His team created and ran thousands of computer climate simulations models—even tapping a large network of off-hours home computers volunteered by weather enthusiasts through the distributed computing project climateprediction.net.

Their seasonal forecasts compared real world conditions with those of a parallel fall 2000 in which the 20th century’s greenhouse gas emissions and related warming had not occurred, to arrive at an estimate revealing how the odds of a similar event might have changed over time.

“When we fed all these weather simulations into a flood model from Risk Management Solutions (RMS) we found that the odds of these floods occurring in autumn 2000 likely increased by about double or more,” he told reporters.

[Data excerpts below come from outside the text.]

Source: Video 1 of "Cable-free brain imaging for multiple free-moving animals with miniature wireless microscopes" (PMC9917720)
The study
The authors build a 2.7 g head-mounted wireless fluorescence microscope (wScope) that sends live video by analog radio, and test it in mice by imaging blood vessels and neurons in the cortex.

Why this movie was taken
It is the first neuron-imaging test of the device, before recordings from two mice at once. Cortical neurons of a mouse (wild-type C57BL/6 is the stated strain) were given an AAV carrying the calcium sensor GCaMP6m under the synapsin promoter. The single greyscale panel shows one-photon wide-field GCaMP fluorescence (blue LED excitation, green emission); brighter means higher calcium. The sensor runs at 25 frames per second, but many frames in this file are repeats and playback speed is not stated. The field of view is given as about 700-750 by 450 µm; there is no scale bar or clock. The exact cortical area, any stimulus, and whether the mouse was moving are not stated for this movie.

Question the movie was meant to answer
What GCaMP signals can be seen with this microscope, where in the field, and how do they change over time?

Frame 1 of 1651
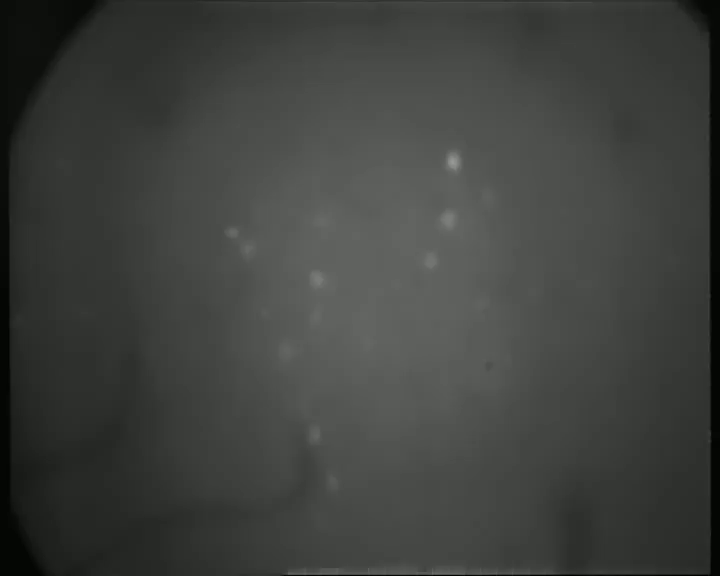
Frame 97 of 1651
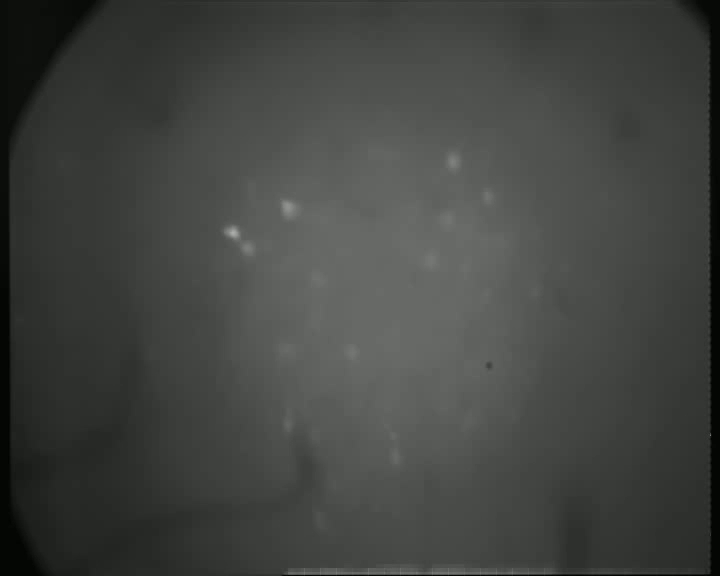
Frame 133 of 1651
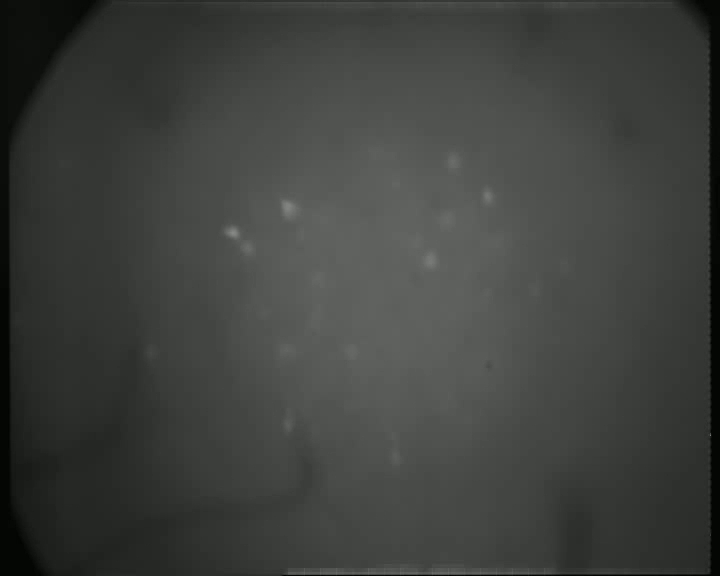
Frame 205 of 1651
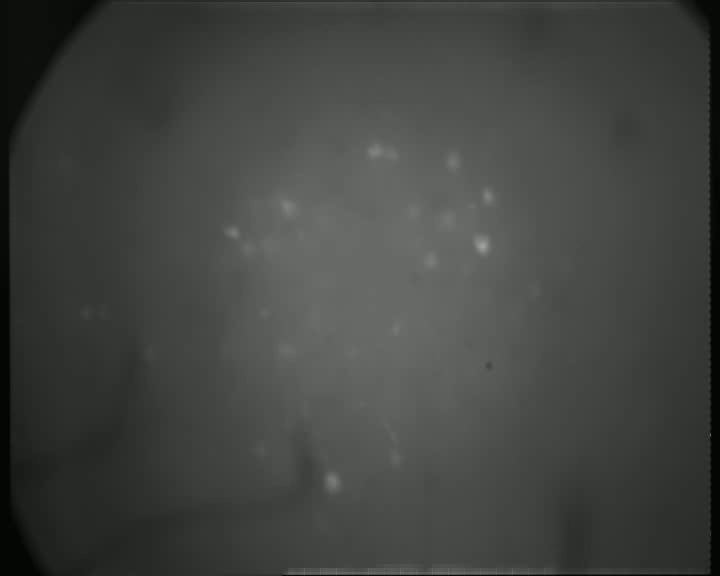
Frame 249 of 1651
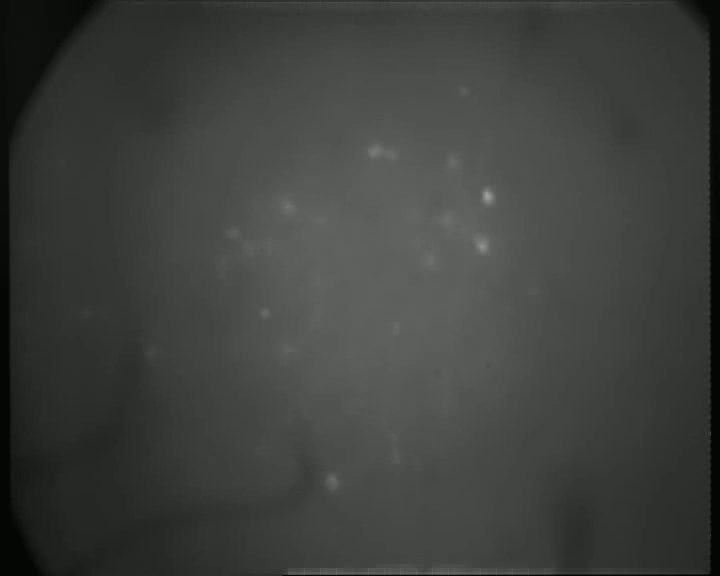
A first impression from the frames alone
Active somata form a ring around a glowing core with few bright cells. Across the contact sheets, nearly every neuron that becomes one of the brightest lies around the rim of the diffuse glow. The core, where the glow is strongest, shows only faint, brief somata (for example frames 189, 518, 660). The notes describe cells as scattered through the central cortex and do not comment on this gap. Possible causes are dense labelled neuropil hiding somata at the AAV injection centre, over-expressing or damaged cells that respond poorly, lens field curvature that focuses a ring, or a genuinely quieter core. They have different consequences: if expression hides or silences the core, the movie under-samples the most strongly infected cortex.

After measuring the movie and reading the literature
No clear ring around the glowing core
In one mouse brain movie the active neurons looked as if they ringed the bright centre, but after the glow is subtracted the centre holds about as many active cells as its area predicts (14 of 72, 15 expected), with similar flashes, so the ring is mostly where a few very bright cells happen to sit.

A calcium movie of mouse cortex shows a broad glow with neurons flashing on it. The first reader saw the bright neurons as a ring and the glowing core as nearly empty, and asked whether heavy labelling hides or silences it. The decisive tests of cause, refocusing and histology, cannot be run. What can be tested is whether the ring exists.

After removing the slow background I mapped the strongest transient at each position. Of 72 active cells within 175 pixels of the glow centre, 14 lie in the core (within 80 pixels), against 15.0 expected from area. Their transients match the rest: relative size 0.122 against 0.120, duration 58 against 60 frames. So the core is neither empty, faint nor brief. Two core or core-edge cells together lead 103 of 551 frames.

Why did it look like a ring? One flank cell is the brightest in 197 of 551 frames. Of the eight strongest cells, one lies within 70 pixels of the centre, where chance predicts 1.1. That the glow lowers contrast for the eye is inferred, not tested.

Some results lean the other way. If the circle is centred on the cells instead of the glow, and the core widened to 100 pixels, relative transients are smaller inside (0.110 against 0.136, p=0.02) and summed amplitude is low (shuffle p=0.025, uniform p=0.11). That is one of six settings, unadjusted, its cell count is as expected (24 against 24.2), and centring on the cells favours a ring. There is also an off-centre gap among the twelve strongest cells (p 0.035-0.06), gone at thirty, and the brightest cell is within 60 pixels in 8.0% of frames against 11.8% of area.

The methods can find an effect: planted transients in the core were recovered as well as outside, and halving core amplitudes was detected in 82% of runs. Halving core cell number would be found only 67% of the time, so a weak deficit remains possible. The proposed causes gain little support: cells are not sharper at the rim, and diffuse fluctuation is similar in the core.

The paper does not discuss layout. Fig. 4 gives the same impression; Fig. 5b, other mice, shows scattered clusters. The nearest opened paper describes uneven signal near AAV injections. For this one movie, I conclude that the ring is mainly an impression made by few bright cells.

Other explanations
1. Glow hides core somata from detection. Against: synthetic 16-level transients in blank core pixels were all recovered (median 9.6 against 9.4-9.9 outside); 8-level ones passed threshold in 52% against 28-76%. This tests noise and bit depth, not tissue scatter. 6%.

2. Over-expressing or damaged core cells. For: uneven AAV delivery is known; lower dF/F in the cell-centroid setting. Against: glow-centred dF/F and duration are equal. Nuclear filling cannot be tested here. 5%.

3. GRIN field curvature focusing a ring. Against: spot width is 9.9, 9.9, 10.4, 10.6, 11.0 px outward, not sharper at the rim (rho 0.18, p=0.10 about the glow; 0.32, p=0.0016 about the cell centroid). A refocus series, the decisive test, cannot be run. 4%.

4. Genuinely quieter core. For: cell-frames >5 per area are 0.96 at r<60 against 1.53 at 60-100 and 1.26 at 100-140. Against: 0.78 at 140-175; without the 8 leaders 0.96, 1.06, 0.64, 0.59; diffuse fluctuation CV 4.1% against 3.7-4.3% out to 175 px. 5%.

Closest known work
PMC9899252 (passages opened), nearest: local AAV injection leaves more virus near the site and may make signal uneven across the field; over-expression can harm cells. Same: local AAV, uneven glow. Differs: the passages read measure no ring.

PMC12048154 (passages opened): uncorrected GRIN lenses make cells bright in the centre, dim and blurred laterally. Same direction as the mild outward broadening here; differs: two-photon through long thin lenses.

PMC12068630 (passages opened): miniscope protocol advising titre control and a 100-200 um lens offset from the injection. Same: 1.8 mm lens practice. Differs: no distribution in the passages read.

PMC9699699 (abstract in search only): toxicity of chronic GCaMP; a lead.

Five searches found no report of a ring of active cells around a GCaMP core. Nothing is left as new, because the ring itself is not shown.

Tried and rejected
Binomial counts at three centres, core radii 50-90 px and three thresholds: smallest p 0.084. Split halves: top 10/20/30 cells within 80 px were 1/4/7 and 2/3/7, expected 2.1/4.2/6.3. Positive controls: an 80% core depletion is found in over 99% of runs with 91 cells, 92% with 59, 45% with 20; planted dimming of core cells to half is found in 82% of runs, to 0.3 in 99%, with 3% false alarms. Dark dust-like speck at (489,363) excluded. A check, a first injection script, gave no output and was replaced by a check. Not possible here: refocus series, two-photon or histology.

Ninety percent of the time, in fact, the model showed that the gases humans sent skyward over the past century raised the risk of flooding in England and Wales by more than 20 percent. In two out of every three models such floods were determined to be 90 percent more likely.

Where Water Is Wanted—And Where It’s Not

Myles Allen of the University of Oxford, in the United Kingdom, a co-author of the study of Britain’s Fall 2000 floods, said predicting the ways in which warming might impact different types of extreme weather events, in different locations around the world, is both daunting and vitally important.

“There will of course, for some time to come, be e­­­­­­­xtreme weather events happening that have been made less likely by human influence on climate,” he said. “You can’t assume just because the climate is changing and you see an extreme weather event that that particular weather event has been made more likely by climate change.

“Disentangling these things, and identifying—of the many extreme weather events that happen—which ones really have been made substantially more likely by human influence on climate, is a difficult but very interesting scientific endeavor.”